**Problem:** Working from the data below, write out exactly the lines from its first through the line that contains "Frame 94, 7.65 h", both ends included and pictures omitted.

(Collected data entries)
──────────
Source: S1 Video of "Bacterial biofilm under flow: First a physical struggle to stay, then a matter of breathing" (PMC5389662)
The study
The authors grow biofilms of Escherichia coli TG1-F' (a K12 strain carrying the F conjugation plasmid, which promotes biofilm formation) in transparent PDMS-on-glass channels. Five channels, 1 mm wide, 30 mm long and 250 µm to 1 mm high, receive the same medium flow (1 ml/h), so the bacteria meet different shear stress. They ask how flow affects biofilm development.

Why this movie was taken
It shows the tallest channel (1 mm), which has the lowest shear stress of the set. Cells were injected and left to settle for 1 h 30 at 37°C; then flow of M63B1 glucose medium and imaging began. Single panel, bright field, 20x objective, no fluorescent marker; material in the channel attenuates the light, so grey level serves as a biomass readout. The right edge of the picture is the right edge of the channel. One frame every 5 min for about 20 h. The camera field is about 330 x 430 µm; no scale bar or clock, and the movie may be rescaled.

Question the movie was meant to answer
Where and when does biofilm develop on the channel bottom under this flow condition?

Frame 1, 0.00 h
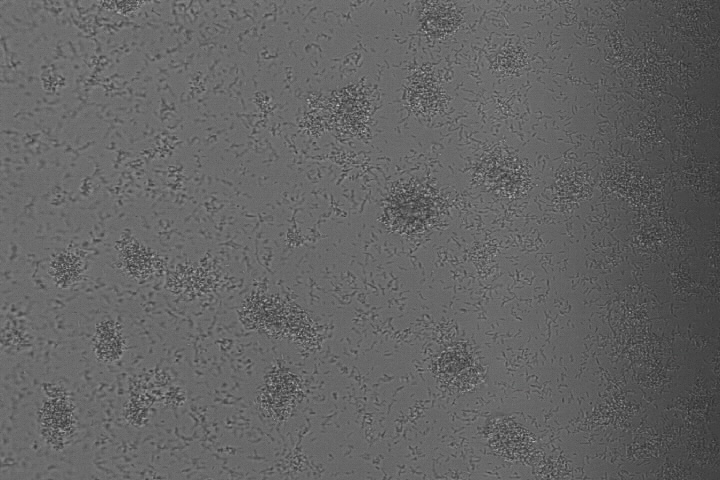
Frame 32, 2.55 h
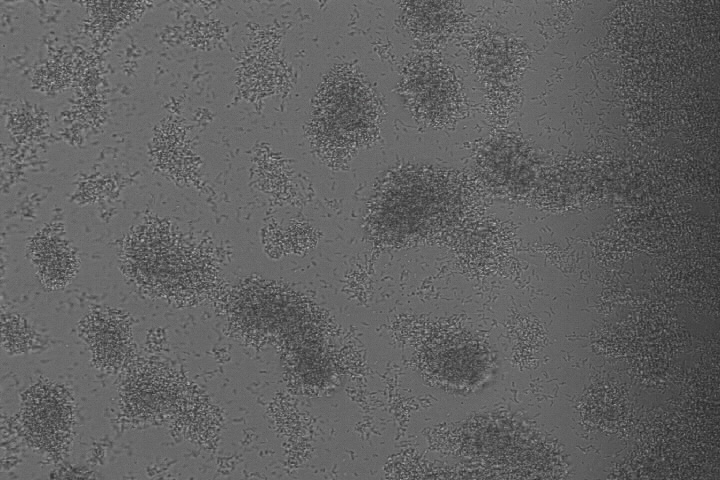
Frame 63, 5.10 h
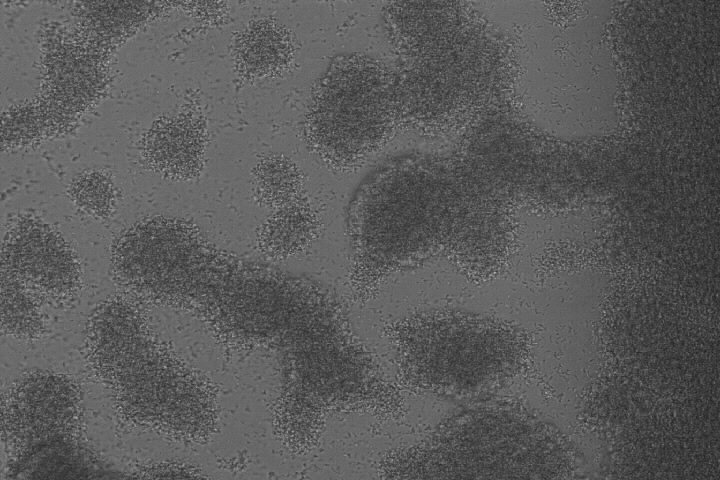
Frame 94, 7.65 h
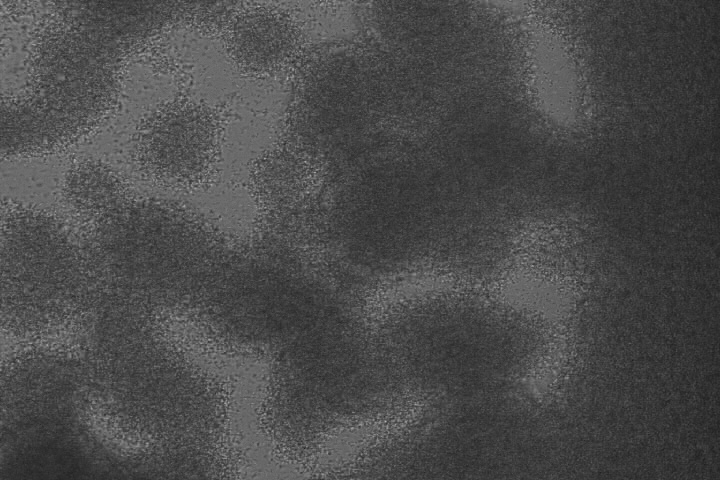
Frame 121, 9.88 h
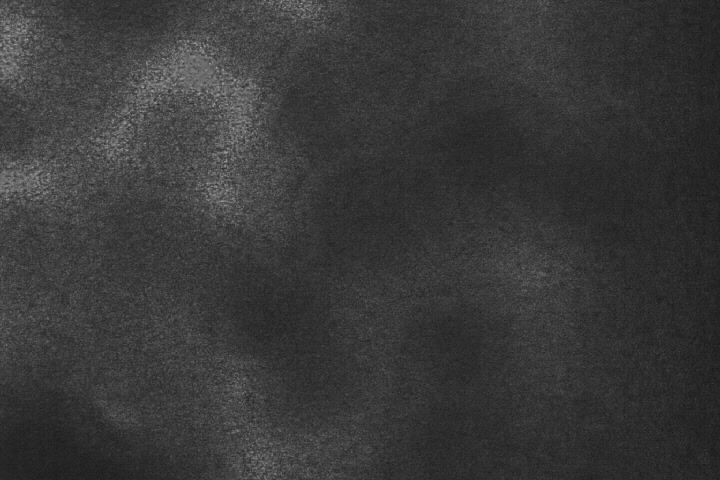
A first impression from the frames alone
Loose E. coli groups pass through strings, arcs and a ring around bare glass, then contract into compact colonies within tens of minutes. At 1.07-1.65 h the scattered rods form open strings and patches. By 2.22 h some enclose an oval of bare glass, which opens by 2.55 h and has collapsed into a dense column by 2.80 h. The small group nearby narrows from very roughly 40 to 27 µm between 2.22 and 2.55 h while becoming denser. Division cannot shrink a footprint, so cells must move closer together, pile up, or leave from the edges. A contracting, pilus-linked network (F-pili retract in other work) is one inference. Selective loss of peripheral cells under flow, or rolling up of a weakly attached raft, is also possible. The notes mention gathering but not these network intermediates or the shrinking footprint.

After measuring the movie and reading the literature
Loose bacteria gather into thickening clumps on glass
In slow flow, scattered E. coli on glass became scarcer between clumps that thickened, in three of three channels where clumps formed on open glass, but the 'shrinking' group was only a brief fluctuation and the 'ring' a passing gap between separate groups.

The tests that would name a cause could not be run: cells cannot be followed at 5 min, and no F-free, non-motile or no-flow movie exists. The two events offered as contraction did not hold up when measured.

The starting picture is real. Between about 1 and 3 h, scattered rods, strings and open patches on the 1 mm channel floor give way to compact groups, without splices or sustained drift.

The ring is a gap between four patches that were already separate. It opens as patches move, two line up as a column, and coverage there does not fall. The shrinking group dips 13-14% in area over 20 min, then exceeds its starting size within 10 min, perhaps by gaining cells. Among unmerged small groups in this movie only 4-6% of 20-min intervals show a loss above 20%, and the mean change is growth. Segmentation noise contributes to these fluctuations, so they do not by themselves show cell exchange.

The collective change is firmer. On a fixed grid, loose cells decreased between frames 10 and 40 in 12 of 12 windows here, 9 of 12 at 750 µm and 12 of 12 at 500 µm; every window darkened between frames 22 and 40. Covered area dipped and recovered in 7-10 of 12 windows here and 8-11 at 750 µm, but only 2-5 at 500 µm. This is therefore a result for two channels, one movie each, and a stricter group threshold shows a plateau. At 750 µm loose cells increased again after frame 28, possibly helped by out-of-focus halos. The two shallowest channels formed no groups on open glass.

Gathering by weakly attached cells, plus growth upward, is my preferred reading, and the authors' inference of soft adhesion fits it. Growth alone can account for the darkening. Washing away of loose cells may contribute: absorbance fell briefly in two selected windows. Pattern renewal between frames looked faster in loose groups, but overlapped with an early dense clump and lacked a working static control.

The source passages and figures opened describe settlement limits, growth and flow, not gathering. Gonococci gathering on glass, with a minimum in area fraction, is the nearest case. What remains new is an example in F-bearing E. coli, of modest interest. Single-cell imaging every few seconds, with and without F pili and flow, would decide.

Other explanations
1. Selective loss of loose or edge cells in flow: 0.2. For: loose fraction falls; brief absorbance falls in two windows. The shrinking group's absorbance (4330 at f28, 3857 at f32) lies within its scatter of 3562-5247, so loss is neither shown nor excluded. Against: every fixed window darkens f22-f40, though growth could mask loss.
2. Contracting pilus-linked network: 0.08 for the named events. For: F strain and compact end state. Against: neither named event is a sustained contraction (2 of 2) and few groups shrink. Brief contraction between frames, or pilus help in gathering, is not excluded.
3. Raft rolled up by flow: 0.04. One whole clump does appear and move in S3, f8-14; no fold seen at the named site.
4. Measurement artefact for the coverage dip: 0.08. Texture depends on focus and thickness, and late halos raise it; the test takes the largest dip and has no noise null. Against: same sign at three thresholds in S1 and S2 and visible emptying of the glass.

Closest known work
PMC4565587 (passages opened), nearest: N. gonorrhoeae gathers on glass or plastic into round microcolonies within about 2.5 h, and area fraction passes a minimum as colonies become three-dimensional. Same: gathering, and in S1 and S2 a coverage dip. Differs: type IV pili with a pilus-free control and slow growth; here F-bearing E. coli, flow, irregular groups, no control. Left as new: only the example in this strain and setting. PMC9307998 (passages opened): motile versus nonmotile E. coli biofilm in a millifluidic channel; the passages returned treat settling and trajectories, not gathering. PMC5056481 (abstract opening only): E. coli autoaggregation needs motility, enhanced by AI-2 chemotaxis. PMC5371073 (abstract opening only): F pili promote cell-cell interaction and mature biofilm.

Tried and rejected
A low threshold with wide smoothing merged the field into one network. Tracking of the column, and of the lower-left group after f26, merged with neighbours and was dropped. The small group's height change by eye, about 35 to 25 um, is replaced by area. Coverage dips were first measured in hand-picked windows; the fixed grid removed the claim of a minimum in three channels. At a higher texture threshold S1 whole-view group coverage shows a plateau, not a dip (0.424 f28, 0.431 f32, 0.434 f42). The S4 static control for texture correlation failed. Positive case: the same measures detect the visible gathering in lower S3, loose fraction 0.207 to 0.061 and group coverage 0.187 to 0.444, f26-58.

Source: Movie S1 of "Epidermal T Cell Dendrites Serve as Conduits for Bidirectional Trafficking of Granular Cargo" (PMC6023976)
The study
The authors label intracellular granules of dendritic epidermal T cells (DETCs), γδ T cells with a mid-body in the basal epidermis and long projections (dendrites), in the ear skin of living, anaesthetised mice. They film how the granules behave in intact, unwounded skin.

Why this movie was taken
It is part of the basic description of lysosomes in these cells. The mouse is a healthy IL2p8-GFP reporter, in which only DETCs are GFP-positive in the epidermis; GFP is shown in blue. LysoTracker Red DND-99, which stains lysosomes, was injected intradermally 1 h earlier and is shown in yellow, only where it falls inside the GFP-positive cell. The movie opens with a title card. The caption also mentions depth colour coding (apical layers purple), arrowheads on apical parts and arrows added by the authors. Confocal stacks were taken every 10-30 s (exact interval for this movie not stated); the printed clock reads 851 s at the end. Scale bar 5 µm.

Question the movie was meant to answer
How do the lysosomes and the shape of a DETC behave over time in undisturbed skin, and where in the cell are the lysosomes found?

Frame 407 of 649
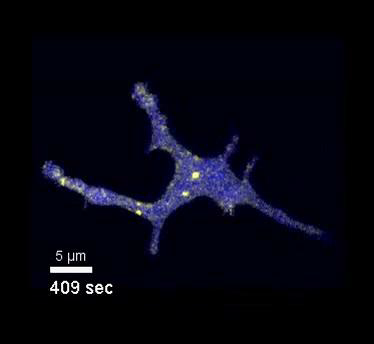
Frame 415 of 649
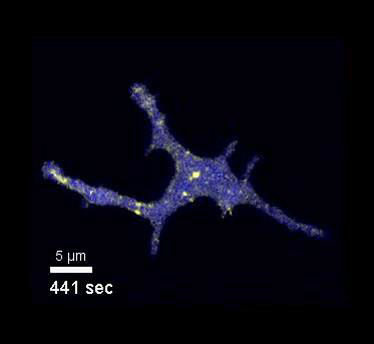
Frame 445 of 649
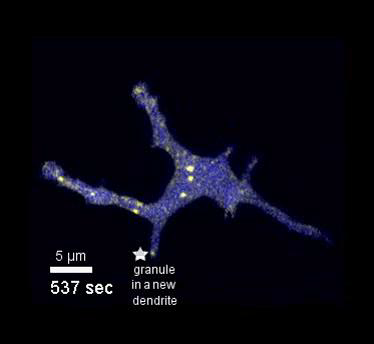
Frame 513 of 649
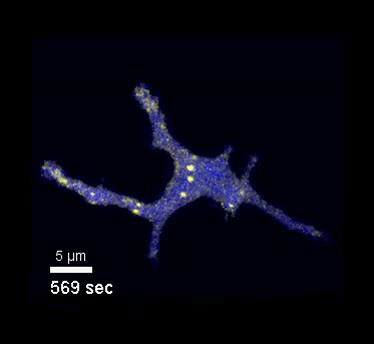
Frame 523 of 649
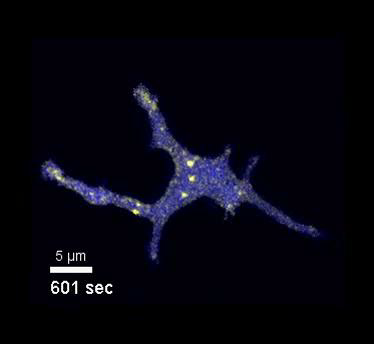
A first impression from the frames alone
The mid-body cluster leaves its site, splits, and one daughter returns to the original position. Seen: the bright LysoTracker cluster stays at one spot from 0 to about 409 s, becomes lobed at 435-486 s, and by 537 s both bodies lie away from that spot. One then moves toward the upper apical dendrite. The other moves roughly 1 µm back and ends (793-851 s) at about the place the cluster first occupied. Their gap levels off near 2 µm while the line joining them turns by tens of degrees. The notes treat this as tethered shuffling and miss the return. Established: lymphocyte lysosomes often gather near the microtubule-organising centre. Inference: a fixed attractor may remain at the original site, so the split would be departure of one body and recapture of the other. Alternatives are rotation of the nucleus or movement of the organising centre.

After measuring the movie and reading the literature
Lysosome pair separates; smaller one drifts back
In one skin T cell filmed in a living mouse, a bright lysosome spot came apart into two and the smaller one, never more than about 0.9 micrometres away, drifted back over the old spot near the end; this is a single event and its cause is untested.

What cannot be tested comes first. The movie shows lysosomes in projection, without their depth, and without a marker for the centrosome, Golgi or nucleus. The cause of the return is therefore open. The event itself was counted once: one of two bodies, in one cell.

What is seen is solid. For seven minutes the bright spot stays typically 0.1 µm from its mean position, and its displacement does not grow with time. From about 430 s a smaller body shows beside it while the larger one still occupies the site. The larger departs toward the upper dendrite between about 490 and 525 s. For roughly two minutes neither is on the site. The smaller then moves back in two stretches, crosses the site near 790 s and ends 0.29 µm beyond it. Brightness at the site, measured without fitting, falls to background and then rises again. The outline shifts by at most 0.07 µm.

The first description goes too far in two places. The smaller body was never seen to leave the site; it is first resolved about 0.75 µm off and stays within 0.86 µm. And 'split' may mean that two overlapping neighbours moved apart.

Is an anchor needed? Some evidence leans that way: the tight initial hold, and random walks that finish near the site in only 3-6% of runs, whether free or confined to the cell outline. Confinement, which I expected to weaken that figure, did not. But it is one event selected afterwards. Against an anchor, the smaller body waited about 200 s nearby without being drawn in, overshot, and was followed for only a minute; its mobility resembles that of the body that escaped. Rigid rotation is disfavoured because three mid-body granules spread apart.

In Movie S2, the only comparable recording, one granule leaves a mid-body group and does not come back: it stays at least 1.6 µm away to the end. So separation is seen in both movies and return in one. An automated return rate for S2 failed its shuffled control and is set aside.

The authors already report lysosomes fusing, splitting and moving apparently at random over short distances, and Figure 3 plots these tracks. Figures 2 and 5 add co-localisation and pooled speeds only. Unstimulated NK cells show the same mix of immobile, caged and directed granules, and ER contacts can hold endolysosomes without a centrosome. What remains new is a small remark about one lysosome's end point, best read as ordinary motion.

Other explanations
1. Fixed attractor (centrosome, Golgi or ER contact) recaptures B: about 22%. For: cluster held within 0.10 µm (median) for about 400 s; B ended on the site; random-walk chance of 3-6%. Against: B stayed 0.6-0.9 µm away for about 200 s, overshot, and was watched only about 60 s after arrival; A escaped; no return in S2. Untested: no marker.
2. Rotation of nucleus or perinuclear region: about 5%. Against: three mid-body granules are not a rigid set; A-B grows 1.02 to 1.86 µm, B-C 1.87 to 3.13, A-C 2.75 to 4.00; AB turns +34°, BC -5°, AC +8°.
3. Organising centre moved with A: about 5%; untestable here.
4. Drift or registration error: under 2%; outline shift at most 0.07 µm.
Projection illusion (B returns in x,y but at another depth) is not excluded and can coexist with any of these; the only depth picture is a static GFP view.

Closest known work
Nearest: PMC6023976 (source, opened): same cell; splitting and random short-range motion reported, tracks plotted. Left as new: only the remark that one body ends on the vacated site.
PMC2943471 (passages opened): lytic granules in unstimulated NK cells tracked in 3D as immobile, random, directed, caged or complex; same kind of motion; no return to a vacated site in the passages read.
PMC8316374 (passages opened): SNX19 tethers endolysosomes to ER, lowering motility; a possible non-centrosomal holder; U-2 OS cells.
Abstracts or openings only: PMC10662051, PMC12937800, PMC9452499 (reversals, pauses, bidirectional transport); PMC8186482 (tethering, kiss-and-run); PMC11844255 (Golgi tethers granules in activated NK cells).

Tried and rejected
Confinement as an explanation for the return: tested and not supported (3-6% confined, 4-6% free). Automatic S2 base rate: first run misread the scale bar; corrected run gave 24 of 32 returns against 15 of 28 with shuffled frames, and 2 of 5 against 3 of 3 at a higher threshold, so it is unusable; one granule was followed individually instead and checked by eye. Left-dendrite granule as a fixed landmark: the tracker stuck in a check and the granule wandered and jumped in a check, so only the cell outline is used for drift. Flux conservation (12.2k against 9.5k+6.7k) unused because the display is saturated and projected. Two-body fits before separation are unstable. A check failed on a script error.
──────────
**Your solution:**
Source: S1 Video of "Bacterial biofilm under flow: First a physical struggle to stay, then a matter of breathing" (PMC5389662)
The study
The authors grow biofilms of Escherichia coli TG1-F' (a K12 strain carrying the F conjugation plasmid, which promotes biofilm formation) in transparent PDMS-on-glass channels. Five channels, 1 mm wide, 30 mm long and 250 µm to 1 mm high, receive the same medium flow (1 ml/h), so the bacteria meet different shear stress. They ask how flow affects biofilm development.

Why this movie was taken
It shows the tallest channel (1 mm), which has the lowest shear stress of the set. Cells were injected and left to settle for 1 h 30 at 37°C; then flow of M63B1 glucose medium and imaging began. Single panel, bright field, 20x objective, no fluorescent marker; material in the channel attenuates the light, so grey level serves as a biomass readout. The right edge of the picture is the right edge of the channel. One frame every 5 min for about 20 h. The camera field is about 330 x 430 µm; no scale bar or clock, and the movie may be rescaled.

Question the movie was meant to answer
Where and when does biofilm develop on the channel bottom under this flow condition?

Frame 1, 0.00 h
Frame 32, 2.55 h
Frame 63, 5.10 h
Frame 94, 7.65 h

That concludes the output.